Note for people who wish to develop for Census Reporter

If you are running the django server from within the vagrant box, provide the localhost explicitly

>> python manage.py runserver 0.0.0.0:8000

The application can now be accessed via localhost:8000 on your browser

Getting data from our API (the basics)

As part of the Census Reporter project, we've loaded ACS data into a Postgres database to make queries significantly easier. The Census Reporter website gets information from this database using the API at api.censusreporter.org. For more extensive API documentation, see the census-api repository and README. Here is a basic introduction to the endpoints you're likely to use:

Show data

This endpoint does the heavy lifting for Census Reporter's profile and comparison pages. Given a release code, a table code, and a geography, it will return American Community Survey data. A common call to this endpoint might look like:

https://api.censusreporter.org/1.0/data/show/latest?table_ids=B01001&geo_ids=16000US5367000

This will return data for Spokane, WA, from the "Sex By Age" table, using the "latest" ACS release available. In this case, "latest" determines not only the year of release, but also the estimate used. The ACS provides three datasets per year: the 1-year, which uses 12 months of data to arrive at estimates for areas with at least 65,000 residents; the 3-year, which uses 36 months of data and covers areas with at least 20,000 people; and the 5-year, which uses 60 months of data and covers areas of all sizes.

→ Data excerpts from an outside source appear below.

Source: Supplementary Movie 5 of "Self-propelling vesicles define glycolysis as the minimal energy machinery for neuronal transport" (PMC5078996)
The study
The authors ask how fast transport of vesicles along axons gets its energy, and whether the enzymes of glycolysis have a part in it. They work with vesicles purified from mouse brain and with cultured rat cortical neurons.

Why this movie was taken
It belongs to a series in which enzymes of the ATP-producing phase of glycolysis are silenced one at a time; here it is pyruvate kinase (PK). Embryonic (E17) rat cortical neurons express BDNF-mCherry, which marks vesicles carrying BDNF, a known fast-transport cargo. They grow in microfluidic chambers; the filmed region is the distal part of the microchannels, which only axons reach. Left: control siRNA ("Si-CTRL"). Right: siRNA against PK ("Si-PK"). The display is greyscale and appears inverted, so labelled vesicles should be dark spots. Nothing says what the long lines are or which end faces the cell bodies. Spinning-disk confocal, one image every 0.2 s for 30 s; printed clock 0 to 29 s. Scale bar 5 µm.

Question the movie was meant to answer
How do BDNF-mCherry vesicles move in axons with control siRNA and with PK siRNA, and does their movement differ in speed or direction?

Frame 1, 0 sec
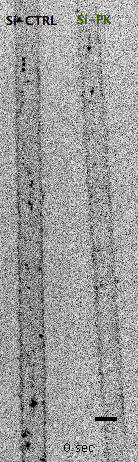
These axons carry BDNF in membrane vesicles that motors haul along microtubules: kinesins outward toward the axon tip, dynein back toward the cell body. In other work such cargo moves at about a micron per second or faster, with pauses and reversals, and every motor step costs ATP. Pyruvate kinase makes ATP in the last step of glycolysis, converting phosphoenolpyruvate and ADP to pyruvate. If enzyme near or on the vesicles fuels their motors, silencing it should slow or stall them; if mitochondrial ATP diffusing through the axon suffices, they should run almost normally.

The knockdown was set up before filming, so the two conditions are compared as established states. In the control, BDNF-mCherry vesicles are scattered along the channel, with a row of three close together near one end and larger spots, possibly clustered vesicles, near the other. In the PK-silenced channel only two are clear, both near one end, with fainter candidates close to the noise. The paired long lines, about 5 µm apart, are probably channel edges or axons lying along them. The sparser PK cargo could reflect reduced delivery, but also fewer axons or weaker expression. One frame cannot reveal which vesicles are moving, or how fast.

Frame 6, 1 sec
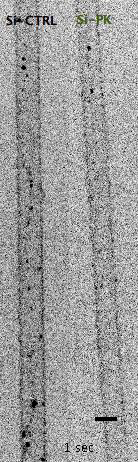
Motors are carrying at least one BDNF vesicle along a control axon. In the middle of the channel, an elongated spot resolves into two: one vesicle stays almost in place while its partner pulls away along the axon, covering roughly 2-3 µm within the second. That steady run in one direction fits motor-driven fast transport rather than diffusion. Whether kinesin or dynein drives it is unknown, because the axon's orientation is not given. The middle vesicle of the former row of three also shifts toward its neighbour until the two can no longer be told apart, perhaps because one is passing the other.

Other control vesicles, including the large clusters, barely move, so paused cargo is present even with PK intact. In the PK-silenced axons, the two clear vesicles stay where they were. That fits motors short of ATP, but two vesicles over one second could equally be in ordinary pauses or anchored, and the fainter candidates cannot be followed through the noise.

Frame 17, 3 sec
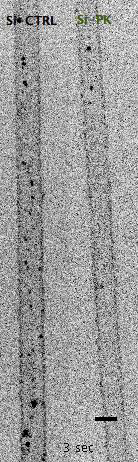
Control axons are now moving BDNF vesicles in both directions. In the former row of three, the merged spot separates: one vesicle stays behind while another runs 3-4 µm toward the large clusters, with most of that distance covered late in the interval. The earlier merging was therefore an encounter or brief pause before motors resumed hauling. In mid-channel, the vesicle that had pulled away keeps running toward the clusters for about 9 µm more at roughly 4 µm/s, although it is faint. The partner it left now travels the opposite way for about 2-2.5 µm, slowing as it goes, and another faint vesicle farther along advances nearly 3 µm in that same direction, crossing the outgoing runner.

Axonal microtubules are known to point plus-end outward, so if these axons all entered from the cell-body side, opposite runs imply that both kinesin and dynein are working, though not which is which. The large control clusters remain parked.

In PK-silenced axons, one clear vesicle stays put and the other creeps well under a micron. That contrast fits underpowered motors, but two vesicles cannot exclude ordinary pausing or tethering.

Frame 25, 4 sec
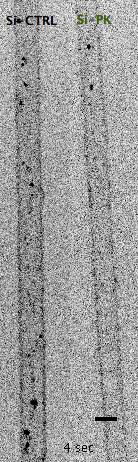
A control axon is again hauling a BDNF vesicle over a long distance. Near the remaining pair of the former row, the single spot where the earlier runner ended resolves into two. One vesicle stays put while the other advances about 4 µm toward the large clusters in a little over a second, without an obvious stop. The simplest reading is that the runner met a parked vesicle and continued in the same direction, though the parked one could have departed instead. Either way, neighbouring cargo at almost the same place behaves differently, so motor attachment, regulation or tethering on each vesicle probably matters as well as the local ATP supply.

The pair stays at its site but shuffles, its members closing up and separating again over about a micron, while the large clusters remain parked. In mid-channel, the faint vesicle moving away from the clusters covers another 2-3 µm at over 1 µm/s, and the fast one going the other way becomes too faint to follow.

In PK-silenced axons, one clear vesicle holds its position and the other shifts by about half a micron at most. Neither makes a run, which fits weakened motors but still does not exclude long pauses or anchoring.

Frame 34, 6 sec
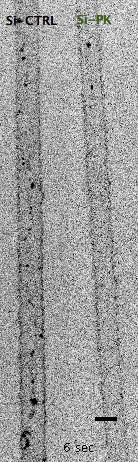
Motors in the control axon send a BDNF vesicle out of the former pair, away from the large clusters. It runs about 3 µm in under a second, merging briefly with its partner, and emerges as a fainter spot about 2 µm beyond it, so the closing-up was a passing encounter. A fainter streak half a second earlier suggests that another vesicle had left the same site in the same direction. Meanwhile the runner that passed the parked vesicle covers about another 2 µm toward the clusters, then fades. A weak spot lies there, but an equally weak one was present before it came, so the runner may have moved out of focus rather than stopped.

In mid-channel, a vesicle closes about 2 µm on the brightest parked one from the cluster side until the two merge. At the far end, the largest cluster opens from compact lumps into a curved, loop-like arrangement, so the cargo there is parked as a group yet still rearranging locally, perhaps vesicles shuffling within an axonal swelling.

In PK-silenced axons, one clear vesicle shifts about a third of a micron and the other holds its place. Neither runs, though so few vesicles still cannot separate energy shortage from anchoring.

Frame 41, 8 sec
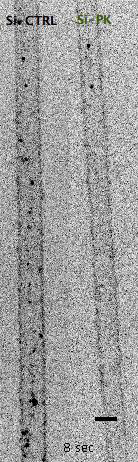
Motors carry a BDNF vesicle out of the bright parked spot in the control axon and haul it about 5 µm in roughly a second, away from the large clusters, until it draws up beside another vesicle. It is probably the one that had just closed on the bright spot from the cluster side, now passing it, since the direction is the same; a swap with a vesicle parked there cannot be excluded. The steady one-way advance is too fast and directed for diffusion. A bright vesicle also comes into view about 6 µm farther toward the clusters than the place where the earlier runner faded, already moving that way. If it is the same one, it covered the unseen stretch at around 3 µm/s, without a lasting stop. Near the opposite end, the vesicle that had passed its partner runs another micron or so before noise hides it.

In the largest cluster, the loop breaks into separate lumps without leaving, so cargo there is still rearranging locally.

In PK-silenced axons, the two clear vesicles again hold their places, and a faint spot mid-channel stays put while detectable. Control cargo keeps running while these do not, which strengthens the contrast, but the sample remains too small to exclude anchoring.

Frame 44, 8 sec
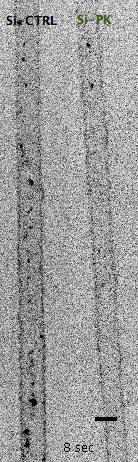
Motors in the control axons are moving two BDNF vesicles toward each other. One vesicle advances about 1.4 µm toward the large clusters in roughly 0.6 s, and its steps lengthen from frame to frame, so it seems to be speeding up to about 2 µm/s or more, within the range of fast axonal transport. Facing it, part of the pair formed by the last runner shifts a little under 1 µm the other way, away from the clusters. The pair blurs into an elongated, fainter signal, perhaps because the runner is restarting and leaving its partner behind. The two could be on separate microtubules or in separate axons, so they need not be about to collide.

The bright vesicle the runner left and the large clusters remain parked.

In the PK-silenced axons, the two clear vesicles shift by no more than about a quarter of a micron, and the faint mid-channel spot holds its place. Such a short interval adds little to that contrast.

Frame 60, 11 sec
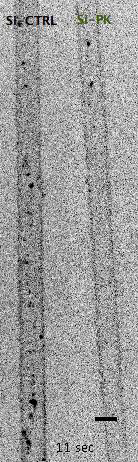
A motor team in a control axon hauls a BDNF vesicle about 9 µm, up to and into the bright parked spot. The elongated signal of the last note tightens into one spot and advances at nearly 3 µm/s, slowing only briefly beside a parked vesicle. In mid-interval the bright spot sheds a smaller vesicle, which moves slowly the other way, away from the clusters. The runner meets it head-on, overlaps for a few tenths of a second and carries on, reaching the bright spot while the oncoming one sits about 2.5 µm behind it. Passing without a halt suggests separate microtubules, or separate axons, at nearly the same place.

At the end the merged bright spot has shifted about half a micron toward the large clusters, partly because the runner now overlaps it. The clusters themselves remain parked, with a small vesicle lingering about 3 µm beyond one of them.

In PK-silenced axons, the two clear vesicles creep about half a micron at most, and a fainter one creeps nearly a micron the same way. The faint mid-channel spot is hard to follow through noise, which is not evidence of departure. Eleven seconds without a run in the clear vesicles strengthens the contrast, but anchoring remains possible.

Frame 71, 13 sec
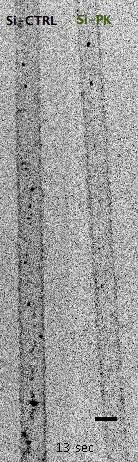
The runner in the control axon passes the bright parked vesicle, and its motors carry it out the other side. The merged spot splits at the start of the interval. The emerging vesicle covers about 2-3 µm toward the large clusters within the first half-second or so, holds for nearly a second, then runs on to finish nearly 5 µm from the bright one's place. It continues the arriving vesicle's direction and pace, so it is most simply the same vesicle, though a swap during the overlap cannot be excluded. A run, pause and restart in the same direction suggests that the motors stayed engaged or quickly rebound, rather than reversing.

The bright vesicle holds still, then shifts about 0.8 µm the same way as the second run begins, and a small vesicle ahead creeps about 1 µm. On the other side, the vesicle that had come out of the bright spot drifts a further micron or so away from the clusters, more slowly than a fast run. The large clusters stay parked.

In PK-silenced axons, both clear vesicles remain in place through these two seconds. A faint mid-channel spot, barely above noise, makes no detectable run either.

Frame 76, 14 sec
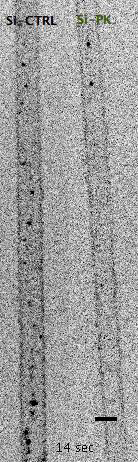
Motors keep pulling the runner that passed the bright vesicle along the control axon, still toward the large clusters, with no pause this time. It covers about 3.5 µm in one second in nearly equal steps. That is fast even for axonal transport and suggests the motors stayed engaged on an unobstructed track. It then draws level with the small vesicle ahead, which has itself crept about a micron the same way, and the two end as one spot. This could be overtaking, a shared stopping place or an overlap of separate axons; nothing shows fusion.

The bright vesicle slips about 0.7 µm in the same direction, mostly in the first half-second, then stops. The cargo that had been drifting the opposite way creeps about a micron more until a parked vesicle hides it, and the large clusters stay parked.

In PK-silenced axons, both clear vesicles and the faint mid-channel spot hold their places. The faint spot's persistence at one site makes it more credible as a real, stationary vesicle. A second, fainter vesicle nearby shifts a little under a micron toward the end holding the clear pair.

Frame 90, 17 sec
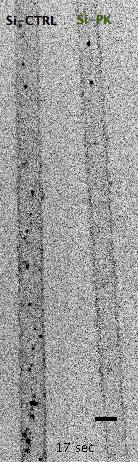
Motors in the control axon carry a BDNF vesicle through last note's meeting point and on toward the large clusters for about 10 µm. The overlapping pair separates as one vesicle, probably the earlier runner, advances at roughly 3-4 µm/s, then slows where a fainter vesicle had been sitting. The overlap was therefore an encounter, not fusion. Its small partner lingers, then creeps probably 1-2 µm the same way, so neighbouring cargo still differs in motor engagement.

Nearer the end away from the clusters, another small vesicle moves about 4 µm in the opposite direction, until it can no longer be told apart from a parked one. Transport in both directions thus continues with PK present, while the bright vesicle and the large clusters stay put.

In the PK-silenced axons, motors are also hauling cargo. A vesicle so faint that it shows only when neighbouring frames are combined runs about 4 µm toward the end holding the clear pair, at close to 1.5 µm/s. That speed is slower than the fast control run but ordinary for this cargo: BDNF-GFP in cortical axons averaged about 0.7 µm/s [PMC1180452]. The two clear vesicles hold to within a few tenths of a micron and the other faint spot stays put. PK silencing has therefore not arrested all transport here.

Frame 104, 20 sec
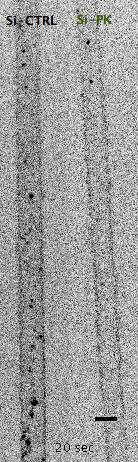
Motors in the control axon restart the vesicle that had just slowed and haul it another 8 µm or so toward the large clusters. It moves fast at first, slows to under about 2 µm/s in mid-run, speeds up again, then slows about 1.4 µm short of a parked vesicle. Its slowing in the last note was therefore only a hesitation. Such changes of pace could reflect shifting motor engagement or crowding rather than fuel supply.

Near the opposite end, the small vesicle that had merged with a parked one leaves it again, still heading away from the clusters. It runs about 5 µm to the next parked vesicle, overlaps it for a few tenths of a second, then runs about 3 µm beyond and stops. In all it covers about 8 µm in roughly two seconds, passing two parked vesicles on the way. The bright vesicle shifts about a micron toward the clusters, which remain parked.

In PK-silenced axons, the faint runner goes about 2 µm farther in the same direction, then stops and slips back slightly, ending a run of about 7 µm. The two clear vesicles shift less than half a micron, and the other faint spot keeps its site. Transport thus continues in at least one direction without normal PK, on sparse cargo.

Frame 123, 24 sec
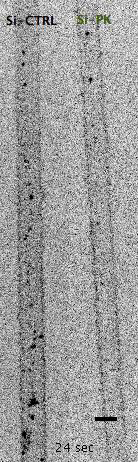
In the PK-silenced axons, one of the two clear BDNF vesicles now makes sustained headway. It creeps toward the nearer channel end, slowly at first, then at about 0.7 µm/s in the last second or two, for about 2 µm in all. The steady direction suggests that motors are pulling it, probably under some remaining ATP supply. This makes permanent anchoring unlikely for this vesicle. Its neighbour shifts only about a third of a micron, so drift of the whole channel does not explain the advance. The recent faint runner slips back nearly a micron and the other faint spot stays put. Together with that run, this advance fits reduced or intermittent transport better than complete arrest, though so few vesicles cannot establish it.

In the control axon, the runner probably passes the parked vesicle it had approached. It travels 6-7 µm farther toward the large clusters in under two seconds, then slows to about 1 µm/s near other parked cargo. The bright vesicle stays put. The largest cluster spreads into irregular lobes, and late in the interval a vesicle draws out of it, about 3 µm toward the nearer channel end. Cargo parked there can therefore still be picked up by motors.

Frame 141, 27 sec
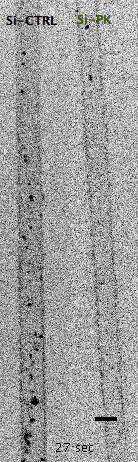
The PK-silenced axon keeps its one mobile clear BDNF vesicle moving the same way, but slowly. The vesicle covers another 1.5 µm or so toward the nearer channel end, mostly in the first two seconds, then almost stops. An average near 0.5 µm/s is well below the fast control runs, which fits weakened motors, yet it lies within the spread reported for BDNF vesicles in cortical axons, 0.73 ± 0.26 µm/s [PMC1180452], so this carrier might also be normal. Its neighbour shifts about a third of a micron, and the faint mid-channel spot holds its place.

Control motors also show slow, intermittent hauling here. Near the end away from the large clusters, a parked vesicle advances nearly 2 µm toward them in about a second, then stops. Close to the clusters, the parked spot stretches and later sheds a vesicle, possibly the earlier runner, which moves about 2 µm the same way, while a small one ahead waits, then creeps almost as far. The bright vesicle stays parked. The vesicle drawn out of the largest cluster goes on more than a micron to the edge of the filmed region, while the cluster pulls in to a compact mass at about 26 s and then lengthens again.

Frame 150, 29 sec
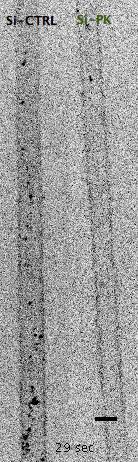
The control motors are still hauling BDNF vesicles in short, intermittent runs, in both directions, as filming ends. Near the end away from the large clusters, the vesicle that had just stopped waits about half a second, then travels about 2.5 µm farther toward them. Behind it, another closes roughly 2 µm on its neighbour late in the interval, until the two overlap. In mid-channel, a vesicle moves about 2.5 µm the opposite way. The vesicle shed near the clusters now stays parked, but the small one ahead of it advances about 2.5 µm to within a few microns of the bulkiest compact cluster. Another small vesicle beyond that cluster moves about 2 µm in the same direction, to the edge of the spread-out cluster. The bright vesicle stays parked.

In the PK-silenced axon, the mobile clear vesicle creeps half a micron at most, partly obscured by the printed label, and its neighbour holds its place. Over the whole movie, control cargo runs repeatedly and in both directions, while PK-silenced cargo shows one faint run, one slow advance and otherwise near-stasis. That fits PK-derived ATP supporting fast transport, probably without being its only fuel. So few vesicles cannot establish the speed difference, or whether one direction suffers more.

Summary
BDNF vesicles travel along axonal microtubules, hauled by kinesin outward and dynein back toward the cell body, and each motor step uses ATP. In the control channel this traffic never stopped for long. One faint vesicle covered about 13 µm toward the large clusters at nearly 4 µm/s by 4 s, and others were running the opposite way by 3 s. The longest run, followed from 8 to about 25 s, carried one vesicle about 47 µm at a mean of 2.7 µm/s. It met an oncoming vesicle, passed the bright parked one (11 s), held for under a second, then ran on with changes of pace. Another vesicle ran about 8 µm the other way past two parked ones (17-20 s). The large clusters stayed at their site while rearranging, and one released a vesicle at 22-26 s. In the PK-silenced channel, only two vesicles were clear, with a few fainter ones. The clear pair crept the same way by 20 s, about 1.5 and 2.3 µm. One faint vesicle ran about 7 µm in six seconds (13-19 s, averaging 1.2 µm/s). From 20 to 27 s one clear vesicle advanced near 0.5 µm/s, then nearly stopped.

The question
Partly. Control vesicles run repeatedly in both directions, often at 2-4 µm/s, between pauses. PK-silenced vesicles mostly creep or stand still, with one moderate run, one slow advance and no run at the top control speeds. Compare 0, 11 and 20 s for the clear pair's near-stasis, 13-19 s for the fast control run and the faint PK run, and 20-29 s for the PK advance, whose end the label partly hides. The contrast fits PK-derived ATP supporting fast transport, with some other supply or residual PK remaining. With one channel per condition and so few PK vesicles, it is not proof: 0.5-1.2 µm/s is ordinary for BDNF vesicles in cortical axons [PMC1180452], and a vesicle in the control channel of Supplementary Movie 1 moves at only about 0.7 µm/s. Nearly all net PK movement is toward one end, but axon orientation is unknown, so whether one direction suffers more cannot be judged.

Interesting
First, control runners pass parked and oncoming vesicles almost unhindered (4-12, 17-20 s). They could use separate microtubules in one axon, or separate axons in one channel. I am confident of the passing, less so of who leaves each overlap. Two-colour imaging of cargo and microtubules, in singly labelled axons, would test it.

Second, the largest control cluster opens into a loop at 6 s, spreads by 24 s, draws in near 26 s and lengthens again, shedding a vesicle. It could be vesicles shuffling in a swelling, or one tubular compartment changing shape. The change is clear, its identity uncertain. Super-resolution imaging with endosome and lysosome markers, or correlative electron microscopy, would distinguish these.

Third, the two clear PK vesicles creep together through 20 s. Stage drift is unlikely, because the channel edges stay within about 0.1 µm and another spot shifts only about half a micron. Weakened motors or local movement of the axon remain possible. Tracking them against mitochondria, then restoring siRNA-resistant PK, would help.

For this API endpoint, "latest" is a shortcut that asks for the most current estimate from the most recent release year, favoring 1-year over 3-year over 5-year data. Because Spokane, WA, has more than 65,000 residents, the API call above would return data from the ACS 2012 1-year release.

You can ask for a specific release and estimate by exchanging "latest" for a release code that looks like acs{year}_{estimate}yr. So a call to:

https://api.censusreporter.org/1.0/data/show/acs2012_5yr?table_ids=B01001&geo_ids=16000US5367000

... would return data for Spokane, WA, from the "Sex By Age" table, using the ACS 2012 5-year release.

You can ask for multiple tables at a time by passing a comma-separated table_ids list:

https://api.censusreporter.org/1.0/data/show/latest?table_ids=B01001,B01002&geo_ids=16000US5367000

And you can ask for multiple geographies by passing a comma-separated geo_ids list:

https://api.censusreporter.org/1.0/data/show/latest?table_ids=B01001,B01002&geo_ids=16000US5367000,16000US1714000

One particularly common use case is to request data for all geographies of a particular class within a particular parent geography, e.g. "compare all counties in Washington state." Identifying each county's geoID individually would be unwieldy, so we added a shortcut for this type of request. Your comma-separated list of geo_ids can contain one or more items that use the pipe character to describe a comparison set like this: {child_summary_level}|{parent_geoid}.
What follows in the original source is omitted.